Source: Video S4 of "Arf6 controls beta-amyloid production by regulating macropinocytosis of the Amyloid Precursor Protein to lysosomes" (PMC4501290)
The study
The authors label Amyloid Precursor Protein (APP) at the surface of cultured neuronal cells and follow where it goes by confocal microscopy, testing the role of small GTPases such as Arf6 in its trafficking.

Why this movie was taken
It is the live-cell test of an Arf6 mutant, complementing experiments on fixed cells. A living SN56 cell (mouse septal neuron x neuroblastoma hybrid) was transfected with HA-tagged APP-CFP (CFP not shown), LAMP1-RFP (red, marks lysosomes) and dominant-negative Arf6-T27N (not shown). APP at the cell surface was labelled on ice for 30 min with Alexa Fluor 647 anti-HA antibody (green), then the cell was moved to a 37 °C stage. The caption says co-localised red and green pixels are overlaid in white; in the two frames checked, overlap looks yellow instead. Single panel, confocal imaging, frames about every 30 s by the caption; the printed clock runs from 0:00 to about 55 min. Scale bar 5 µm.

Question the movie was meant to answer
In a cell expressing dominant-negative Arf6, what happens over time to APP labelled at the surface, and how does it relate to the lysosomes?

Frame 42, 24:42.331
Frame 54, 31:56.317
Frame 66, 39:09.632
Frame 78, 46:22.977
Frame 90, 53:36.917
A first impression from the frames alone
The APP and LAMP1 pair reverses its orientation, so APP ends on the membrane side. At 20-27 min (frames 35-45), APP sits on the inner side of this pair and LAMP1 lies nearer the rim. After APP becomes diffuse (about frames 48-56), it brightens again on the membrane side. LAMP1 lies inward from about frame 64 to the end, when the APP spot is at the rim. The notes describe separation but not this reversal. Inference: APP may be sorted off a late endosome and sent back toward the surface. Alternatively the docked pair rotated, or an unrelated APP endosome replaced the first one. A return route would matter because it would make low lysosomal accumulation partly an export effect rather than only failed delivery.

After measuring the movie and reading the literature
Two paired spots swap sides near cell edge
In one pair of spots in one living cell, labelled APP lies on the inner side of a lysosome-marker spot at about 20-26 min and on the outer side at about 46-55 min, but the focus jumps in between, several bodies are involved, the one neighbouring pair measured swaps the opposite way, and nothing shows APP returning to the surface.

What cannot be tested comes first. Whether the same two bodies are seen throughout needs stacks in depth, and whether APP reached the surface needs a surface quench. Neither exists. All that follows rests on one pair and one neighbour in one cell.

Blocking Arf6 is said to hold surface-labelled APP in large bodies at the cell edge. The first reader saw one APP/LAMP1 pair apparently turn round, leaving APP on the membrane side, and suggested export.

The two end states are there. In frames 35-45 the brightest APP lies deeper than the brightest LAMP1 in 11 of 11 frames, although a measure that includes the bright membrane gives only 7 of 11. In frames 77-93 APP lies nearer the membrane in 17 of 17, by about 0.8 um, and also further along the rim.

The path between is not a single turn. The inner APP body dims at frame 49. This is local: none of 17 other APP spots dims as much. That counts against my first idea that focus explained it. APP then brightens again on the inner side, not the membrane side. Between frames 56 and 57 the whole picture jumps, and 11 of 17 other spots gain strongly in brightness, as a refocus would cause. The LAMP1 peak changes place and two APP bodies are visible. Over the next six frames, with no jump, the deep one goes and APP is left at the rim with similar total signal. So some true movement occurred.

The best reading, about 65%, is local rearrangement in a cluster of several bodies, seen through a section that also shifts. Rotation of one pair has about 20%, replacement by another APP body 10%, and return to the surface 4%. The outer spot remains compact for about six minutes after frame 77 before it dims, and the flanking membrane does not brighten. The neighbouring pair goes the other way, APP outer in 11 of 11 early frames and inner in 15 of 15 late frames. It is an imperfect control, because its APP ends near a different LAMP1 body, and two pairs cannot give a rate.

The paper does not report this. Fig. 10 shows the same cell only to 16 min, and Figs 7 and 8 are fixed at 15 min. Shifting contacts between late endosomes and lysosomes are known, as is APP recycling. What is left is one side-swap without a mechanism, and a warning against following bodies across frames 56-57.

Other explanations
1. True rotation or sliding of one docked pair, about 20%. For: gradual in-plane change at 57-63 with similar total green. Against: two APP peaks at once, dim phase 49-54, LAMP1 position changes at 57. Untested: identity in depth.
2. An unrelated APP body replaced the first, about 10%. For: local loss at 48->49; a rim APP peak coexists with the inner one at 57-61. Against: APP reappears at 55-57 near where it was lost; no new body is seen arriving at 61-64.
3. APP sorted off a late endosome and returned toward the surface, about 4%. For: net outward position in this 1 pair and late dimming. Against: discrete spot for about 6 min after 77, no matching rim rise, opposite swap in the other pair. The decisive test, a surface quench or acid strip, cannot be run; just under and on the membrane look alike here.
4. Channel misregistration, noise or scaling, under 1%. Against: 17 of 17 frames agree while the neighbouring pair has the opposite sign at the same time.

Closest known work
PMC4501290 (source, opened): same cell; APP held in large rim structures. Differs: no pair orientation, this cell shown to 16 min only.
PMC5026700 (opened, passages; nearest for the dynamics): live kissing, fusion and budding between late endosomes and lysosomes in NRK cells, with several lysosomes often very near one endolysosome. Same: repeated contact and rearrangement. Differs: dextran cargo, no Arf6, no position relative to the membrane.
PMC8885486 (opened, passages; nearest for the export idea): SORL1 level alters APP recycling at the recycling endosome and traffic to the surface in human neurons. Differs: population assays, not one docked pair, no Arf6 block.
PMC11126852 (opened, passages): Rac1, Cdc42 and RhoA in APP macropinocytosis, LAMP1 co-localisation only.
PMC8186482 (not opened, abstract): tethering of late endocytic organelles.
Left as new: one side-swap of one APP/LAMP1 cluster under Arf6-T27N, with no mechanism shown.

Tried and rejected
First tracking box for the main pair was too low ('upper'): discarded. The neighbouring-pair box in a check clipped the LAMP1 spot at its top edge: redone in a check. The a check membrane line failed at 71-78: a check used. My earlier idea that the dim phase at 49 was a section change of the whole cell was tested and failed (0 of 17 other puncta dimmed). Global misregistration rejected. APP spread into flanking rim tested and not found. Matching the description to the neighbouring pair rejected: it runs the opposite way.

____

Exercise objective: With every line kept whole, write out the records again exactly.

Reply to the exercise:
Source: Video S4 of "Arf6 controls beta-amyloid production by regulating macropinocytosis of the Amyloid Precursor Protein to lysosomes" (PMC4501290)
The study
The authors label Amyloid Precursor Protein (APP) at the surface of cultured neuronal cells and follow where it goes by confocal microscopy, testing the role of small GTPases such as Arf6 in its trafficking.

Why this movie was taken
It is the live-cell test of an Arf6 mutant, complementing experiments on fixed cells. A living SN56 cell (mouse septal neuron x neuroblastoma hybrid) was transfected with HA-tagged APP-CFP (CFP not shown), LAMP1-RFP (red, marks lysosomes) and dominant-negative Arf6-T27N (not shown). APP at the cell surface was labelled on ice for 30 min with Alexa Fluor 647 anti-HA antibody (green), then the cell was moved to a 37 °C stage. The caption says co-localised red and green pixels are overlaid in white; in the two frames checked, overlap looks yellow instead. Single panel, confocal imaging, frames about every 30 s by the caption; the printed clock runs from 0:00 to about 55 min. Scale bar 5 µm.

Question the movie was meant to answer
In a cell expressing dominant-negative Arf6, what happens over time to APP labelled at the surface, and how does it relate to the lysosomes?

Frame 42, 24:42.331
Frame 54, 31:56.317
Frame 66, 39:09.632
Frame 78, 46:22.977
Frame 90, 53:36.917
A first impression from the frames alone
The APP and LAMP1 pair reverses its orientation, so APP ends on the membrane side. At 20-27 min (frames 35-45), APP sits on the inner side of this pair and LAMP1 lies nearer the rim. After APP becomes diffuse (about frames 48-56), it brightens again on the membrane side. LAMP1 lies inward from about frame 64 to the end, when the APP spot is at the rim. The notes describe separation but not this reversal. Inference: APP may be sorted off a late endosome and sent back toward the surface. Alternatively the docked pair rotated, or an unrelated APP endosome replaced the first one. A return route would matter because it would make low lysosomal accumulation partly an export effect rather than only failed delivery.

After measuring the movie and reading the literature
Two paired spots swap sides near cell edge
In one pair of spots in one living cell, labelled APP lies on the inner side of a lysosome-marker spot at about 20-26 min and on the outer side at about 46-55 min, but the focus jumps in between, several bodies are involved, the one neighbouring pair measured swaps the opposite way, and nothing shows APP returning to the surface.

What cannot be tested comes first. Whether the same two bodies are seen throughout needs stacks in depth, and whether APP reached the surface needs a surface quench. Neither exists. All that follows rests on one pair and one neighbour in one cell.

Blocking Arf6 is said to hold surface-labelled APP in large bodies at the cell edge. The first reader saw one APP/LAMP1 pair apparently turn round, leaving APP on the membrane side, and suggested export.

The two end states are there. In frames 35-45 the brightest APP lies deeper than the brightest LAMP1 in 11 of 11 frames, although a measure that includes the bright membrane gives only 7 of 11. In frames 77-93 APP lies nearer the membrane in 17 of 17, by about 0.8 um, and also further along the rim.

The path between is not a single turn. The inner APP body dims at frame 49. This is local: none of 17 other APP spots dims as much. That counts against my first idea that focus explained it. APP then brightens again on the inner side, not the membrane side. Between frames 56 and 57 the whole picture jumps, and 11 of 17 other spots gain strongly in brightness, as a refocus would cause. The LAMP1 peak changes place and two APP bodies are visible. Over the next six frames, with no jump, the deep one goes and APP is left at the rim with similar total signal. So some true movement occurred.

The best reading, about 65%, is local rearrangement in a cluster of several bodies, seen through a section that also shifts. Rotation of one pair has about 20%, replacement by another APP body 10%, and return to the surface 4%. The outer spot remains compact for about six minutes after frame 77 before it dims, and the flanking membrane does not brighten. The neighbouring pair goes the other way, APP outer in 11 of 11 early frames and inner in 15 of 15 late frames. It is an imperfect control, because its APP ends near a different LAMP1 body, and two pairs cannot give a rate.

The paper does not report this. Fig. 10 shows the same cell only to 16 min, and Figs 7 and 8 are fixed at 15 min. Shifting contacts between late endosomes and lysosomes are known, as is APP recycling. What is left is one side-swap without a mechanism, and a warning against following bodies across frames 56-57.

Other explanations
1. True rotation or sliding of one docked pair, about 20%. For: gradual in-plane change at 57-63 with similar total green. Against: two APP peaks at once, dim phase 49-54, LAMP1 position changes at 57. Untested: identity in depth.
2. An unrelated APP body replaced the first, about 10%. For: local loss at 48->49; a rim APP peak coexists with the inner one at 57-61. Against: APP reappears at 55-57 near where it was lost; no new body is seen arriving at 61-64.
3. APP sorted off a late endosome and returned toward the surface, about 4%. For: net outward position in this 1 pair and late dimming. Against: discrete spot for about 6 min after 77, no matching rim rise, opposite swap in the other pair. The decisive test, a surface quench or acid strip, cannot be run; just under and on the membrane look alike here.
4. Channel misregistration, noise or scaling, under 1%. Against: 17 of 17 frames agree while the neighbouring pair has the opposite sign at the same time.

Closest known work
PMC4501290 (source, opened): same cell; APP held in large rim structures. Differs: no pair orientation, this cell shown to 16 min only.
PMC5026700 (opened, passages; nearest for the dynamics): live kissing, fusion and budding between late endosomes and lysosomes in NRK cells, with several lysosomes often very near one endolysosome. Same: repeated contact and rearrangement. Differs: dextran cargo, no Arf6, no position relative to the membrane.
PMC8885486 (opened, passages; nearest for the export idea): SORL1 level alters APP recycling at the recycling endosome and traffic to the surface in human neurons. Differs: population assays, not one docked pair, no Arf6 block.
PMC11126852 (opened, passages): Rac1, Cdc42 and RhoA in APP macropinocytosis, LAMP1 co-localisation only.
PMC8186482 (not opened, abstract): tethering of late endocytic organelles.
Left as new: one side-swap of one APP/LAMP1 cluster under Arf6-T27N, with no mechanism shown.

Tried and rejected
First tracking box for the main pair was too low ('upper'): discarded. The neighbouring-pair box in a check clipped the LAMP1 spot at its top edge: redone in a check. The a check membrane line failed at 71-78: a check used. My earlier idea that the dim phase at 49 was a section change of the whole cell was tested and failed (0 of 17 other puncta dimmed). Global misregistration rejected. APP spread into flanking rim tested and not found. Matching the description to the neighbouring pair rejected: it runs the opposite way.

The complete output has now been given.